First fixed release: 2.27.0

Last verified: 2026-02-07. Validate in your environment.

Get updates

We publish verified fixes weekly. No spam.

Subscribe

When NOT to Use This Fix

  • This fix is not suitable if the application requires distinct certificate files for each thread.

Verify Fix

verify
Re-run the minimal reproduction on your broken version, then apply the fix and re-run.

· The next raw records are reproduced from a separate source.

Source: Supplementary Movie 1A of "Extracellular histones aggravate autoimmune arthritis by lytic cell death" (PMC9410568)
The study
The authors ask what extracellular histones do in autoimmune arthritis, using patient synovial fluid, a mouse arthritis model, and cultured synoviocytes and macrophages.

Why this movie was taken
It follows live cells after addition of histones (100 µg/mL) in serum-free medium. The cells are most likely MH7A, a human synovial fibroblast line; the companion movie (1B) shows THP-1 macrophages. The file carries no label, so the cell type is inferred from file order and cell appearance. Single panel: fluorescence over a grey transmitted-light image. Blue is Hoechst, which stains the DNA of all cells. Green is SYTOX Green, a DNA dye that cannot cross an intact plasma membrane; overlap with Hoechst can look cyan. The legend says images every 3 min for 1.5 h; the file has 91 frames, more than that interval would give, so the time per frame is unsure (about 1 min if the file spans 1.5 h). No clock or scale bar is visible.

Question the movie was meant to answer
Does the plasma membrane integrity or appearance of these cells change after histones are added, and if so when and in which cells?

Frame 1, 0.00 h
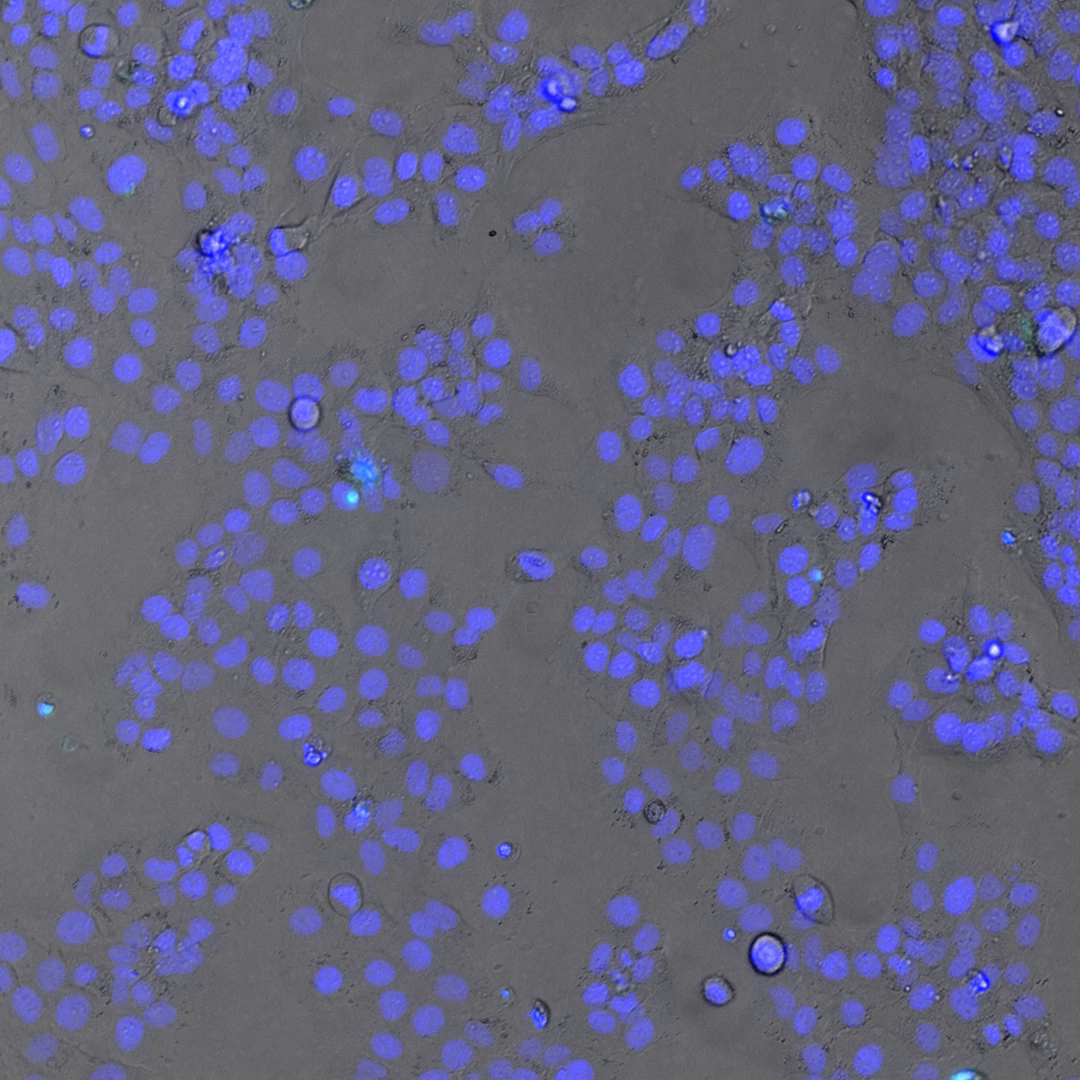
These are adherent cells, most likely MH7A synovial fibroblasts, which in the joint lining secrete matrix and lubricants and drive inflammation in arthritis. Here they form spread, flattened sheets with bare substrate between them, and their oval, evenly stained nuclei show speckles, probably nucleoli or denser chromatin. Each cell depends on a sealed plasma membrane, which holds ion gradients, keeps calcium out and excludes SYTOX Green. Hoechst crosses intact membranes, so it marks every nucleus, while SYTOX reaches DNA only where the membrane has failed.

The experiment adds extracellular histones, which dying cells and neutrophil traps can release. In other cells these strongly basic proteins bind anionic membrane surfaces, can permeabilise the bilayer and let calcium in, and also signal through Toll-like receptors. Serum-free medium removes serum proteins that could bind and neutralise them.

At this first frame nearly all cells still have intact membranes: hundreds of nuclei carry Hoechst without detectable SYTOX. The few SYTOX-positive spots are mostly small, condensed bodies or clumps of debris, probably cells that died earlier in culture. A few rounded, refractile cells exclude SYTOX, and may be dividing or loosely attached. This sets the baseline, although exactly how long histones have been present is unknown.

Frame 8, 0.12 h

Did This Fix Work in Your Case?

Quick signal helps us prioritize which fixes to verify and improve.

Prevention

  • Add a TLS smoke test that performs a real handshake in CI (include CA bundle validation and hostname checks).
  • Alert on handshake failures by error string and endpoint to catch cert/CA changes quickly.
  • Add a stress test that runs high-concurrency workloads and fails on thread dumps / blocked locks.
  • Enable watchdog dumps in prod (faulthandler, thread dump endpoint) to capture deadlocks quickly.

Version Compatibility Table

VersionStatus
2.27.0 Fixed

Related Issues

No related fixes found.

Cluster: requests:race-condition Requests hub Requests best practices All hubs All clusters
Related clusters: Configuration error Data consistency SSL handshake

Sources

We don’t republish the full GitHub discussion text. Use the links above for context.

Source & Disclaimer: Analysis derived from GitHub Issue #5223. Not affiliated with the library maintainers. Verify before production use.